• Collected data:
^^^^^^^^^^^^^^^^

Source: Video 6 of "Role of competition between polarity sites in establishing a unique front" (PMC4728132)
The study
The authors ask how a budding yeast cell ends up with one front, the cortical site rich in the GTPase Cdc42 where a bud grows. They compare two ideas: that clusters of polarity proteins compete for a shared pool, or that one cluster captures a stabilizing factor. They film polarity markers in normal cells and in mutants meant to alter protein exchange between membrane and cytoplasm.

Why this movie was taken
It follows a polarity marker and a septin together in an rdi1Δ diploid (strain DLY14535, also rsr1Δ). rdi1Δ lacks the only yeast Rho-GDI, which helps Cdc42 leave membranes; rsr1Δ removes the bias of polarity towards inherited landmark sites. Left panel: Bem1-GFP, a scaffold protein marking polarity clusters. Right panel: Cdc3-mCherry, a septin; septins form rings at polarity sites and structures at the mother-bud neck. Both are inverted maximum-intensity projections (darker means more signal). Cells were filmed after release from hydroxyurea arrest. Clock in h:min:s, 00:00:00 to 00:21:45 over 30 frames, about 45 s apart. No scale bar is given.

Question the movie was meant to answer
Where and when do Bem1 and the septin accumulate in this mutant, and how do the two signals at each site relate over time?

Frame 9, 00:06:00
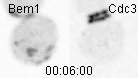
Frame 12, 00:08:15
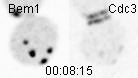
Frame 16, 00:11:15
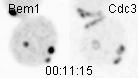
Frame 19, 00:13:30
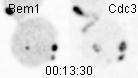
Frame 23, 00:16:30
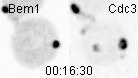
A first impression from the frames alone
Rank reversal: the first cluster to condense is eliminated first, and a later one wins. Seen: the central cluster is the first to become compact and intense (00:06:45-00:07:30) and the first with Cdc3. It then goes from saturated at 00:08:15 to gone at 00:10:30. The eventual winner, the upper flank patch, is still diffuse and weak at 00:07:30, strengthens abruptly by 00:08:15, and is alone by 00:15:45. Inference: simple competition for a shared pool, in which the larger cluster wins, does not predict this order. Noise, delayed negative feedback, local capture of a stabilizing factor, or a more favourable cortical position could reverse the ranking. Saturation means the central cluster's lead is certain in timing but not in peak amount.

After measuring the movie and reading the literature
Front-running polarity cluster vanishes; a later one wins
In one slow-exchange mutant yeast cell (the only clear case among seven movie cells scored), the polarity cluster that formed first and was strongest early on disappeared first, and one that had been much weaker became the bud site.

Limits first. This is one clear case among seven movie cells scored, all chosen by the authors. The tests the mechanism needs (unclipped 3D intensities, rank against fate in many cells, feedback removed in matched cells) could not be run from these files, and no simulation was made.

What is seen: diffuse Bem1 patches sharpen into four clusters. The lower central one is first to condense and leads every rival by peak and integral while nothing in the mother cell is clipped: 3483 against 1530 for the eventual winner at 6:00, 5232 against 1894 at 6:45. At 7:30 it leads at least 2.7-fold. By 8:15 all three leading spots touch the display ceiling; a clipping-aware fit keeps it about 1.8-fold ahead, which worst-case face-on versus edge-on projection could cancel. The two flank clusters together already exceed it then. It is overtaken by 9:00 and gone by 10:30. The winner had ranked third at 7:30. So the order is firm, the size of the lead at turnover is not.

The septin remark is right but thin: a faint first spot at the central cluster, overtaken by 9:00. The lower flank cluster had more septin than the winner from 9:00 to 10:30 and still lost, matching the paper's statement that septins do not protect losers.

What is untested: cause. The result challenges only the simplest deterministic pool competition. Overshoot and delayed negative feedback is my preferred inference, about 45%: the fall is abrupt, and other clusters dip, including the rdi1 cell in Video 7. Against it, the winner shows no sustained dip (clipped), the second loser declines slowly, the authors argue feedback matters little to competition, and a CDC24-38A rdi1 cell in Fig 10A seems to reverse as well, by eye. Noise among near-equal clusters is the main rival.

Other movies speak against generality. The larger cluster wins in Videos 2, 3 and the Bem1-CAAX cell of Video 7; Video 1 is a near tie; Video 4 is a weak, clipped reversal; the rdi1 cell of Video 7 switches leader early but keeps both.

Fig 7A Cell 2 appears to show this cell, without comment on rank. The nearest paper opened, PMC8116050, found 3 of 32 cells in which the larger Bem1 cluster shrank and the smaller grew. What remains new is one rdi1 cell whose early leader is eliminated first and completely. It is worth scoring in the authors' existing unscaled stacks, and no more than that.

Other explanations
1. Pool competition among near-equal clusters decided by noise or unseen differences, without feedback, about 30%. For: at frame 12 the three leaders are within about 2-fold; Fig 10A top row; U shows no dip. Against: C led U about 3-fold at 7:30 and fell abruptly; minimal models favour the larger peak.

2. Display or geometry, so that C never held more protein, about 15%. For: clipping, projection, face-on v edge-on, depth and deconvolution. Against: C leads in peak and integral in unclipped frames 9-10; modelled geometry costs at most about 1.8-fold. Formed first, lost first survives any scaling.

3. Flank advantage or cortical position, about 7%. For: the joint flank signal exceeds C at frame 12. Against: D on the same flank also lost; rsr1 deletion removes the landmark bias.

4. Septin as captured stabilizer, under 5%. Against: C had the first septin spot and lost; D had more septin than U in frames 13-15 and lost; the source reports septin does not protect losers. For: U has the most septin from frame 16 on, which may be consequence. Septin-GAP penalty on C is unlikely, as C gained the least lasting septin.

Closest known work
PMC8116050 (opened) is the nearest: Bem1 tracked at two sites in 32 cdc12-6 rsr1 CDC24-38A cells; 15 competition with the larger growing, 14 coexistence, 3 with the larger shrinking and the smaller growing. Same: the larger Bem1 cluster can lose ground. Differs: large cytokinesis-defective cells, feedback-reduced, read as possible equalization and not elimination of the leader.

PMC4728132 (source, opened): same cell, rank not discussed.

PMC3730058 (opened): septin-GAP feedback makes a Cdc42 cluster wane while a new one outcompetes it, but when exocytosis is compromised.

Howell 2012 and Kuo 2014: not opened; known only as cited in checks, and possibly closer still for oscillation.

Left as new: one rdi1 cell in which the early leader is eliminated fully and first, among four coexisting clusters.

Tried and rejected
Whole-cell bleaching or focus loss (background flat, others rise). C merging into another cluster (fades in place). Septin as the deciding stabilizer. Reading the persistent central septin ring as C's (it is L's). Tracking of D after frame 20 and C after frame 15 drifted to other signal, so those values were not used. Figure cells were judged by eye only. Tests not possible here: unclipped 3D stacks, a many-cell rank-versus-fate count, feedback perturbation; no simulation was run.

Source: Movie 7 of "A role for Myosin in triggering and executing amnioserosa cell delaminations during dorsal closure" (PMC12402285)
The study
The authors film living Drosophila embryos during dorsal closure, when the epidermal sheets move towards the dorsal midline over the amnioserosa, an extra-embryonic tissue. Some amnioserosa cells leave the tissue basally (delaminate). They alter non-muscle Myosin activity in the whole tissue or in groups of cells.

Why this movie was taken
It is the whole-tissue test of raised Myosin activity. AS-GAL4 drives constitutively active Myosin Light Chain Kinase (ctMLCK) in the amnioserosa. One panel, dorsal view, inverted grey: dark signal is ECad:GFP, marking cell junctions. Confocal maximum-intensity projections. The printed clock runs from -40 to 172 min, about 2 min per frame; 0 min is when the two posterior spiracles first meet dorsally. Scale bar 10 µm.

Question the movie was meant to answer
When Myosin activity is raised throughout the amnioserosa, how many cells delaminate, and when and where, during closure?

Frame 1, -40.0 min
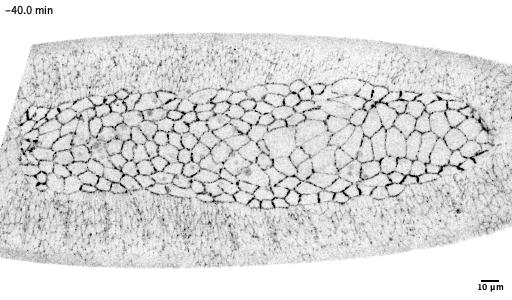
The amnioserosa is a single-layered sheet of flat cells covering the gap between the two lateral epidermal sheets. From other work, actomyosin contracts these cells' apices, often in pulses, and E-cadherin junctions carry the pull from cell to cell and out to the epidermis. A supracellular actomyosin cable at the epidermal edge, and later zippering at the canthi, help close the gap. A minority of amnioserosa cells delaminate: the apex shrinks, the neighbours close over it and the cell leaves basally. ctMLCK should raise Myosin light chain phosphorylation, and so contractility, throughout this tissue. The test is whether that makes more cells leave, or shifts when and where they do.

At -40 min the tissue is already much narrower than in the study's driver-only control: about 68 µm across its middle, against roughly 115 µm at the same clock time. That fits the precocious contraction and smaller apices reported for ctMLCK in this tissue (PMC3997421). The amnioserosa is a continuous mosaic of about 200 cells with no obvious holes, so it is holding together. Apical areas are very uneven: broad cells with thin ECad:GFP outlines lie beside clusters of small ones, and many small cells line the margins. ECad:GFP is thickest on short junctions there, perhaps because those contacts have shortened and concentrated cadherin. Uneven contraction could produce this mosaic, but so could pulsing or normal cell variation. One frame cannot tell a delaminating cell from a briefly constricted one.

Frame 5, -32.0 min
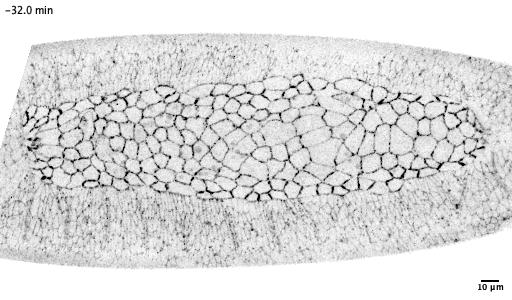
The amnioserosa cells are contracting and relaxing out of step, reshaping one another within minutes, while the tissue as a whole closes only slightly. The broad cells of the central-posterior region change most: their thin ECad:GFP outlines bend, straighten and shift, and some narrow apices widen again by -32 min. That reversibility fits actomyosin pulses, known from other work, so a brief constriction here cannot be counted as an exit. The large apices probably also stretch when neighbours pull on them.

One better candidate lies near one lateral margin, where neighbours taper toward a tiny apex with concentrated ECad:GFP. It stays small throughout while nearby cells change shape, which suits an early delamination, although a multicellular junction held under tension could look similar. It has not clearly disappeared.

The gap shortens slightly at its ends, but its mid-region has hardly narrowed, and the junctional network stays continuous. Raised Myosin activity has therefore not produced tissue-wide cell loss or tearing at this stage.

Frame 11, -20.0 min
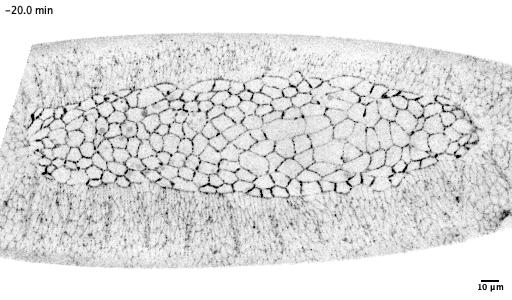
The amnioserosa keeps remodelling without wholesale cell loss. Its anterior cells change most, their bent, irregular outlines giving way to a more even mosaic of compact polygons by -20 min. Asynchronous contractions, probably strengthened by ctMLCK, could even out tension between neighbours this way, though a pause between pulses would look similar.

One cell just inside the posterior lateral margin completes a delamination. Its apex shrinks frame by frame from -32 min, is a thick ECad:GFP ring by about -24 min and a dense spot by -20 min, with its neighbours meeting around it and no open apex left. A projection of junctions alone cannot show the cell leaving basally, but the steady one-way collapse is what apical constriction before exit would produce. A second cell deeper in the posterior sheet has narrowed to a slit by -20 min and may be following. By contrast, a small, thick-outlined cell at the anterior margin persists throughout, so a small apex with concentrated cadherin does not by itself predict exit. Diffuse round spots within several anterior cells appear inside intact outlines and are not exits either.

Both canthi move slightly inward while the mid-region barely narrows, so closure remains slow and the sheet stays continuous.

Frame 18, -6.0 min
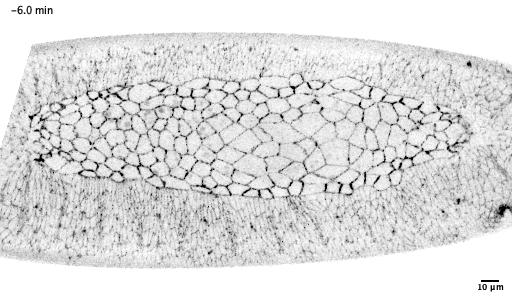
The amnioserosa is still contracting unevenly while the opening closes mainly from its ends. The anterior part narrows a little and the posterior canthus advances slightly, but the mid-region scarcely changes. Anterior cells keep trading apical area without a lasting collapse. Cells crowding the anterior canthus and nearby margins have small apices and thick ECad:GFP junctions, probably because the closing epidermis compresses them as they contract.

In the posterior sheet, a cell already pinched to a slit at -20 min closes by about -12 min and does not reopen; its neighbours join over the site. The sustained collapse makes this a well-supported single-cell delamination, away from the margin, though basal exit itself is not visible here.

The broad central-posterior cells remain large, with thin, shifting outlines. Since ctMLCK is presumably active throughout the tissue, this suggests that local geometry and the pull of neighbours also shape the response. Near one lateral margin of this region, junctions converge on a compact ECad-rich spot by -6 min, which needs to persist to count.

The diffuse spots in anterior cells come and go in different cells within minutes; they are probably yolk granules showing through from below, since the control movie has many similar ones. The sheet stays continuous, with no burst of cell loss before time zero.

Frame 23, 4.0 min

^^^^^^^^^^^^^^^^

• YOUR TASK: Keep to the lines above from the line with "Frame 9, 00:06:00" to the line with "Frame 23, 00:16:30", and set down exactly those, inclusive, with nothing else and every picture left out.

• ANSWER TO THIS TASK:
Frame 9, 00:06:00
Frame 12, 00:08:15
Frame 16, 00:11:15
Frame 19, 00:13:30
Frame 23, 00:16:30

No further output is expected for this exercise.